Recent data from Maritime Transport, one of the UK’s leading intermodal freight operators with terminals at SEGRO Logistics Park East Midlands Gateway and SEGRO logistics Park Northampton, highlights that journeys completed by rail produce 48% less CO₂ equivalent than the same journeys by road, cutting almost 21,300 tonnes of emissions annually in their operations alone. Importantly, these savings are achieved without adding cost. In fact, as road haulage costs continue to rise, rail is becoming increasingly competitive, particularly where estates are directly connected to the rail network.
The cost implications are significant. Moving goods by train for the long-haul portion of the journey and limiting HGV use to first and final-mile legs can reduce spend on fuel, driver hours and vehicle maintenance. Analysis of typical goods movements shows that rail can reduce costs by up to 30% for each journey in four out of five typical scenarios based on journeys between ports and warehouses and from warehouse to warehouse compared with all-road journeys. For large-scale operators dispatching thousands of loads a week, those savings quickly reach into the millions over the course of a year.

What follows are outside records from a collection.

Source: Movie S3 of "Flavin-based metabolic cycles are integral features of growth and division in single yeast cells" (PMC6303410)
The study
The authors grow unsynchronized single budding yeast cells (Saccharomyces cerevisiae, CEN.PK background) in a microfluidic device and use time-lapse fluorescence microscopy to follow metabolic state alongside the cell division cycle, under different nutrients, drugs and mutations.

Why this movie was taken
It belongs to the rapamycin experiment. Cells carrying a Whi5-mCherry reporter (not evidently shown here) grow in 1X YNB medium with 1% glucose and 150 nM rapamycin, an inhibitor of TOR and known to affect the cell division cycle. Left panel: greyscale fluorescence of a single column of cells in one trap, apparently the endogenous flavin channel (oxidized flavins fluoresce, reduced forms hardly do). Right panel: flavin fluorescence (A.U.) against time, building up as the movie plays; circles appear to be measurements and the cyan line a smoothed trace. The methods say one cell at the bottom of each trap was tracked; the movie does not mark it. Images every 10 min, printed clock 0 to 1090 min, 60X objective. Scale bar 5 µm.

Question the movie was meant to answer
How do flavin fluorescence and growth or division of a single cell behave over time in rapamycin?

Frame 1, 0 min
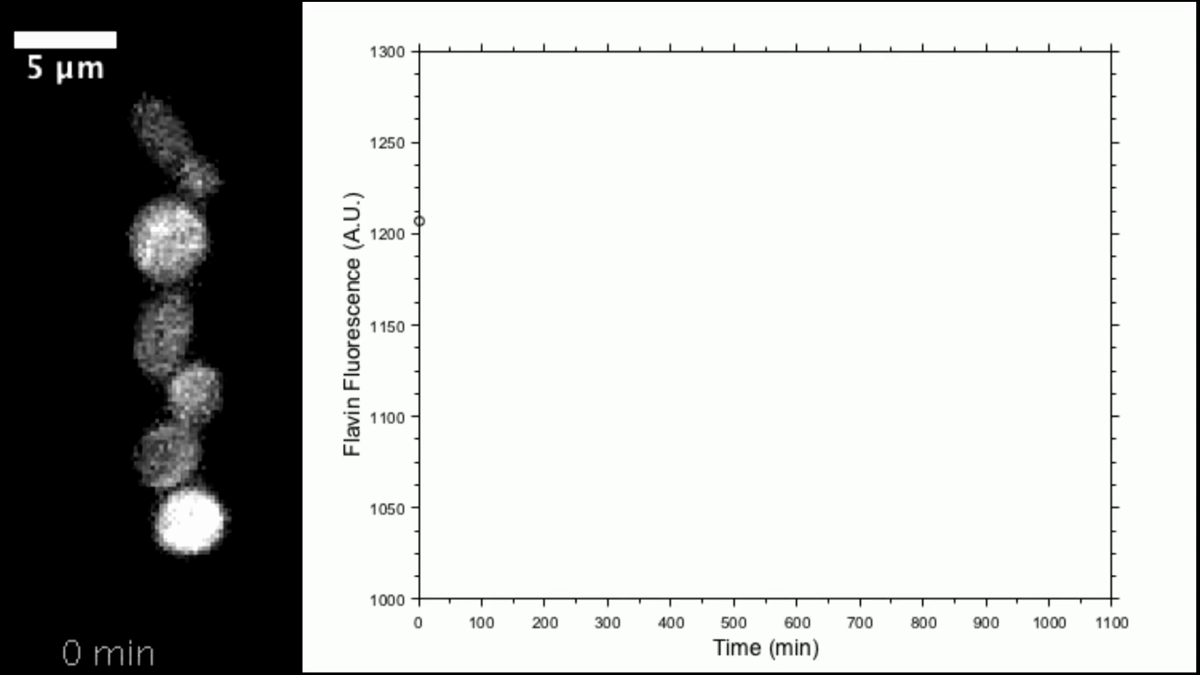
These budding yeast carry their own metabolic reporter: flavin cofactors (FAD, FMN) bound to enzymes, many of them mitochondrial, fluoresce when oxidized and go nearly dark when they accept electrons from fuel breakdown. The signal therefore follows the balance between electron supply and respiratory removal, although it also depends on how much flavoprotein a cell contains. Other work on yeast shows that this redox state can oscillate, often once per division cycle. TOR normally matches ribosome production, protein synthesis and growth to nutrients, and so helps cells reach the size needed to pass Start. With rapamycin inhibiting TOR while 1% glucose remains available, the experiment asks whether metabolic rhythm persists when growth and division are slowed or stopped.

At this first time point, about seven cell bodies share the trap and differ strongly in flavin signal. The bottom cell, probably the tracked one, is the brightest and displays near saturation; a larger round cell higher up is also bright, while the rest are dim. Such neighbours could differ in redox state, flavoprotein content or health; one image cannot separate these. The small body touching the elongated top cell may be its bud, but attachment is not resolved. The plot holds one value, near 1207 A.U., so no rhythm or drug response can be judged yet.

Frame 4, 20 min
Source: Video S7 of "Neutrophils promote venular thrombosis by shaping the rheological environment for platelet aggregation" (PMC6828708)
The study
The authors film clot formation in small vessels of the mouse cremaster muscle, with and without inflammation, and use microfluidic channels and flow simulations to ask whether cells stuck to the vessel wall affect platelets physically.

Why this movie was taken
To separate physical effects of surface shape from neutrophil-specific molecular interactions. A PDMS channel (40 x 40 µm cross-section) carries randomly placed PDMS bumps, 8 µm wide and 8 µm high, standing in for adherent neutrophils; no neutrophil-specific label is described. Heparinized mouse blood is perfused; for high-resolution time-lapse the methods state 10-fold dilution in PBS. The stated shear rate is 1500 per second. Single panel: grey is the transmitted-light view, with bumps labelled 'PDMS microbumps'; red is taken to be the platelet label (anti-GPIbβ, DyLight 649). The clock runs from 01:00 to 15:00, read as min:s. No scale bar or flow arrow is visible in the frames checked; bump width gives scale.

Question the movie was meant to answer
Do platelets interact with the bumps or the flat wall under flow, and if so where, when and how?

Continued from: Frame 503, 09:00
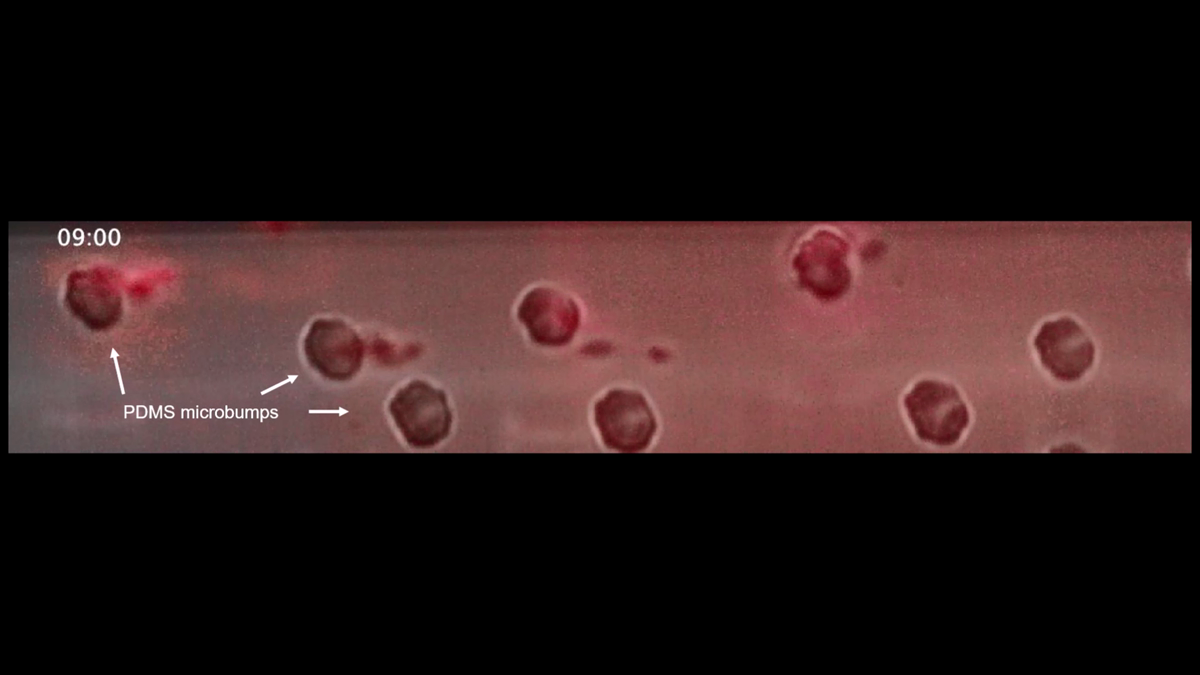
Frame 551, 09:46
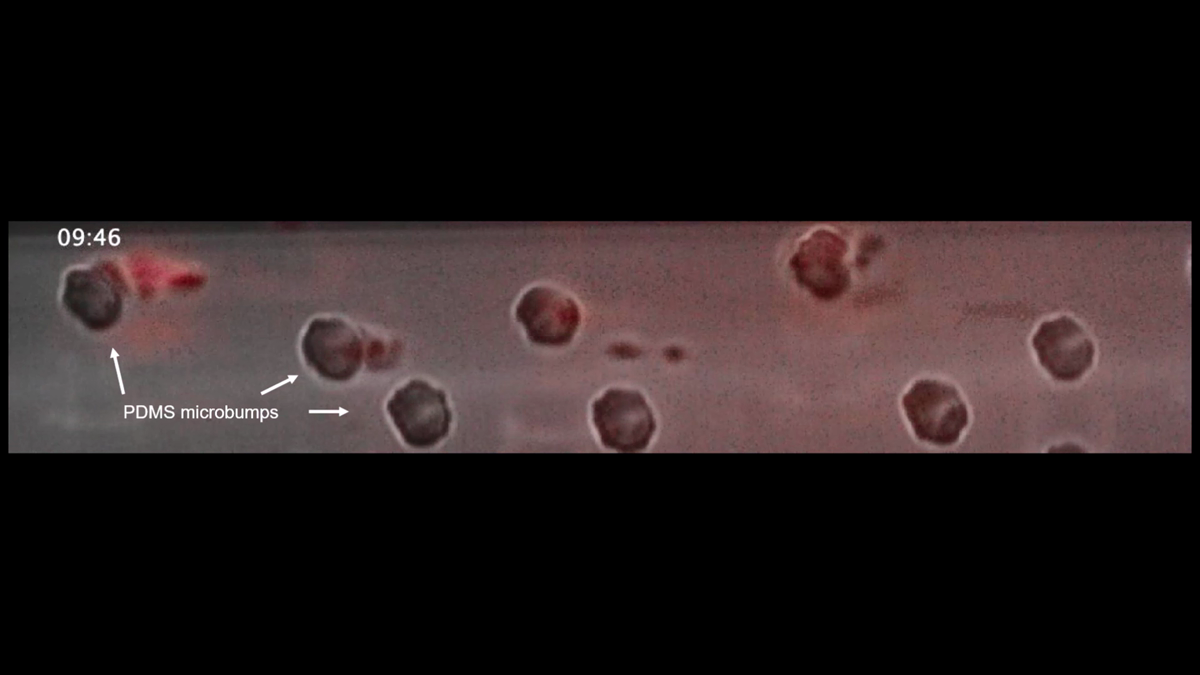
The first labelled bump's new platelets are being dragged off its face into its lee. Label leaves the face mainly between 09:09 and 09:23, starting before the channel-wide glow drops, while a compact leading clump advances steadily, by about 4 µm from 09:14 to 09:46. At roughly 0.1 µm/s it is still strongly restrained, probably by stretching platelet membrane or von Willebrand factor; a smaller clump beside the flank barely moves, so anchorage varies within one aggregate.

The two free-standing clumps stay put until 09:14, advance until 09:37, then pause. The rear one gains about 1.5 µm on the leader, so my shared-tether idea cannot mean a single rigid link; each probably has its own wall bonds or tether segment.

The second labelled bump's tail shortens by 2–3 µm, through tip loss or retraction. The side-wall bump's clump gains a second lobe bridging toward the bump from about 09:23. The lobe carries little label, unlike the bright deposits that arrive fresh elsewhere, so it is more likely older, bleached platelets drawn off the bump than new recruits. Blurred cells still pass at 09:46, and several bumps remain without lasting platelets.

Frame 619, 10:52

Beyond cost, there are operational benefits that resonate in a market where reliability is under pressure. Rail services are less vulnerable to road congestion and the impact of driver shortages, and they offer predictable scheduling that can support tighter delivery windows. When paired with low-emission vehicles for local distribution, the model creates a cleaner, more resilient supply chain that can strengthen service performance while meeting increasingly stringent environmental targets.
Maritime’s own expansion of its terminal network and services in recent years, including its partnership with SEGRO, illustrates how the right infrastructure can make rail integration practical for more businesses.
For a UK-wide distribution network, the opportunity lies in considering rail-linked estates not as a niche solution but as a core part of the operational strategy. The potential for cost savings, emissions reduction and service resilience makes it a conversation worth having at board level, particularly as the sector looks to align profitability with progress towards net zero.